In situ Detecting Lipids as Potential Biomarkers for the Diagnosis and Prognosis of Intrahepatic Cholangiocarcinoma

Jiayi Li; Qiao Chen; Lei Guo; Ji Li; Bao Jin; Xiangan Wu; Yue Shi; Haifeng Xu; Yongchang Zheng; Yingyi Wang; Shunda Du; Zhili Li; Xin Lu; Xinting Sang; Yilei Mao

doi:10.2147/CMAR.S357000

In situ Detecting Lipids as Potential Biomarkers for the Diagnosis and Prognosis of Intrahepatic Cholangiocarcinoma

Cancer Manag Res. 2022 Sep 26:14:2903-2912. doi: 10.2147/CMAR.S357000. eCollection 2022.

Authors

Jiayi Li^#^{1

2}, Qiao Chen^#^{1

3}, Lei Guo^#⁴, Ji Li⁵, Bao Jin¹, Xiangan Wu¹, Yue Shi¹, Haifeng Xu¹, Yongchang Zheng¹, Yingyi Wang⁶, Shunda Du¹, Zhili Li⁴, Xin Lu¹, Xinting Sang¹, Yilei Mao¹

Affiliations

¹ Department of Liver Surgery, Peking Union Medical College Hospital, Chinese Academy of Medical Sciences and Peking Union Medical College, Beijing, 100730, People's Republic of China.
² Department of Nuclear Medicine, Peking Union Medical College Hospital, Chinese Academy of Medical Sciences and Peking Union Medical College, Beijing, 100730, People's Republic of China.
³ Department of Plastic Surgery, Peking Union Medical College Hospital, Chinese Academy of Medical Sciences and Peking Union Medical College, Beijing, 100730, People's Republic of China.
⁴ Department of Biophysics and Structural Biology, Institute of Basic Medical Sciences, Chinese Academy of Medical Sciences and Peking Union Medical College, Beijing, 100005, People's Republic of China.
⁵ Department of Pathology, Peking Union Medical College Hospital, Chinese Academy of Medical Sciences and Peking Union Medical College, Beijing, 100730, People's Republic of China.
⁶ Department of Oncology, Peking Union Medical College Hospital, Chinese Academy of Medical Sciences and Peking Union Medical College, Beijing, 100730, People's Republic of China.

^# Contributed equally.

Abstract

Purpose: To quantitatively analyze lipid molecules in tumors and adjacent tissues of intrahepatic cholangiocarcinoma (ICC), to establish diagnostic model and to examine lipid changes with clinical classification.

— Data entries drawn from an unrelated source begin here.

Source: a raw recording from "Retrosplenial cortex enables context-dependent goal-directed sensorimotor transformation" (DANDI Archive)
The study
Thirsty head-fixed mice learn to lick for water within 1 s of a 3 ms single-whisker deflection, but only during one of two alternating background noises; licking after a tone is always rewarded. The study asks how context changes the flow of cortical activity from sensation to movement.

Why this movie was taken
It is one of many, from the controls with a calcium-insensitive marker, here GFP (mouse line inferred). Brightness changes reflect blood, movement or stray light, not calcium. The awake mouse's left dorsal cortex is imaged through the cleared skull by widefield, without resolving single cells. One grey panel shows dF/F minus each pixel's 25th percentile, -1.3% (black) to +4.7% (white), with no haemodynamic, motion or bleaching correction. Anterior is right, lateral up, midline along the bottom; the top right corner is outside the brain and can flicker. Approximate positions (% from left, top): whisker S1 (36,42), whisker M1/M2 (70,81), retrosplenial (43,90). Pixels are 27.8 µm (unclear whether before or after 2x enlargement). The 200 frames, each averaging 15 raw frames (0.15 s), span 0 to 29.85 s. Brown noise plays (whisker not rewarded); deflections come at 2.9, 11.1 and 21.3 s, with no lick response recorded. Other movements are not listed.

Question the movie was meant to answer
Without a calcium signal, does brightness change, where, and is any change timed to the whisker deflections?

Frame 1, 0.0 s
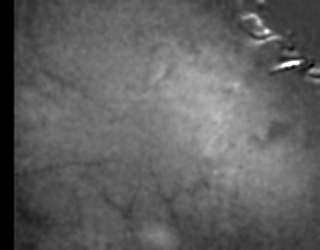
The system is the awake mouse's left dorsal cortex, where cells carry GFP and a dense mesh of pial and deeper vessels supplies them. A whisker deflection normally excites trigeminal afferents, then brainstem, thalamus and whisker S1, which sends signals on to whisker M1/M2. GFP cannot report that spiking because its fluorescence does not follow calcium. Haemoglobin, however, absorbs both excitation and emitted light, so vessel dilation and added blood volume should dim the cortex, and constriction or washout should brighten it. In other cortical studies, active neurons and astrocytes dilate nearby arterioles within about a second, and arousal or movement changes blood volume widely. The experiment asks how much of this non-calcium signal follows the whisker.

The first deflection is still 2.9 s away, so the present pattern cannot be evoked by it. Most of the cortex sits modestly above its own low baseline, most strongly in a broad territory anterior to whisker S1, with a smaller patch near retrosplenial cortex by the midline. Probably blood volume is relatively low there, though early, unbleached GFP could add to it. Branching vessels near the midline stand out darker than the parenchyma, consistent with a vascular contribution; paired bright-dark edges outside the brain suggest movement or stray light.

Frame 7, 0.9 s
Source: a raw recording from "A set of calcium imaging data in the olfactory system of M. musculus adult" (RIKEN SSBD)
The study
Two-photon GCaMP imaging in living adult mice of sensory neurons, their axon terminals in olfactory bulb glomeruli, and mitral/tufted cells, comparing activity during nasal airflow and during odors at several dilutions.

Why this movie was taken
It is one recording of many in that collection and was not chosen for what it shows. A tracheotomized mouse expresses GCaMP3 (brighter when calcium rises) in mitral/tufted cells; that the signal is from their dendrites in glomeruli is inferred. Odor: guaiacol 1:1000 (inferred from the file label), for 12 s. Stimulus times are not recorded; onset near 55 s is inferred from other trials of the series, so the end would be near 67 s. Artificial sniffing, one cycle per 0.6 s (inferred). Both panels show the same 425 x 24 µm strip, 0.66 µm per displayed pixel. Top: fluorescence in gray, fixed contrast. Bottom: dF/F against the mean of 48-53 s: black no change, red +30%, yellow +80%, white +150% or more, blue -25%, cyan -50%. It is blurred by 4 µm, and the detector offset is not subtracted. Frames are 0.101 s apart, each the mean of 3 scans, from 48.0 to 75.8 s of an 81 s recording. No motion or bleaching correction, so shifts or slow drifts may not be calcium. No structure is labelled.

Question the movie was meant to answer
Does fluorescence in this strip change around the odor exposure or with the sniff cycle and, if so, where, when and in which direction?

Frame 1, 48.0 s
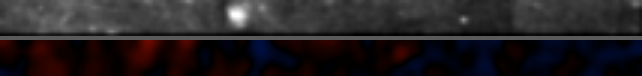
Mitral and tufted cells are the output neurons of the olfactory bulb. Each typically sends an apical dendrite into one glomerulus, where axons of sensory neurons sharing one odorant receptor release glutamate onto it. Local interneurons inhibit both partners, so an odor can raise or lower output activity. GCaMP3 brightens as calcium enters active dendrites, but it smooths spikes over hundreds of milliseconds. Tracheotomy separates breathing from nasal airflow, so the pump sets the sniff, about every 0.6 s. Other work shows that airflow alone can excite some sensory neurons, which makes sniff-locked activity before odor plausible. Guaiacol then tests which dendrites respond beyond that rhythm.

The circuit is now at pre-odor baseline, about 7 s before the inferred onset. Diffuse, mottled fluorescence fits a felt of fine dendrites, though no glomerular border is clear. One compact bright body roughly 10 µm across could be a cell body or a thick dendrite, and its brightness may reflect high expression rather than activity. Tissue toward one end sits slightly above its baseline mean and much of the other end slightly below. These weak deviations could be a sniff phase, spontaneous activity, noise or slow drift, and a single frame cannot separate them.

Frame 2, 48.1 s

Patients and methods: We measured the quantity of 202 lipid molecules in 100 tumor observation points and 100 adjacent observation points of patients who were diagnosed with ICC. Principal component analysis (PCA) and orthogonal partial least squares-discriminant analysis (OPLS-DA) were handles, along with Student's t-test to identify specific metabolites. Prediction accuracy was validated in the validation set. Another logistic regression model was also established on the training set and validated on the validation set.

Results: Distinct separation was obtained from PCA and OPLS-DA model. Ten differentiating metabolites were identified using PCA, OPLA-DA and Lasso regression: [m/z 722.5130], [m/z 863.5655], [m/z 436.2834], [m/z 474.2626], [m/z 661.4813], [m/z 750.5443], [m/z 571.2889], [m/z 836.5420], [m/z 772.5862] and [m/z 478.2939]. Using logical regression, a diagnostic equation: y = 3.4*[m/z 436.2834] - 3.773*[m/z 474.2626] + 3.82*[m/z 661.4813] - 4.394*[m/z 863.5655] + 10.165 based on four metabolites successfully differentiated cancerous areas from adjacent normal areas. The AUROC of the model reached 0.993 (95% CI: 0.985-0.999) in the validation group. Compared with the adjacent non-tumor area, three characteristic metabolites FA (22:4), PA (P-18:0/0:0) and Glucosylceramide (d18:1/12:0) showed an increasing trend from stage I to stage II, while seven other metabolites LPA(16:0), PE(34:2), PE(36:4), PE(38:3), PE(40:6), PE(40:5) and LPE(16:0) showed a decreasing trend from stage I to stage II.

Conclusion: We successfully identified lipid molecules in differentiating tumor tissue and adjacent tissue of ICC, established a discrimination logistic model which could be used as a classifier to classify tumor and non-tumor regions based on analysis in tumor margins and provided information for biomarker changes in ICC, and proposed to related lipid changes with clinical classification.

Keywords: classification and diagnostic model; in situ lipids profiles; intrahepatic cholangiocarcinoma; mass spectrometry; metabolomics.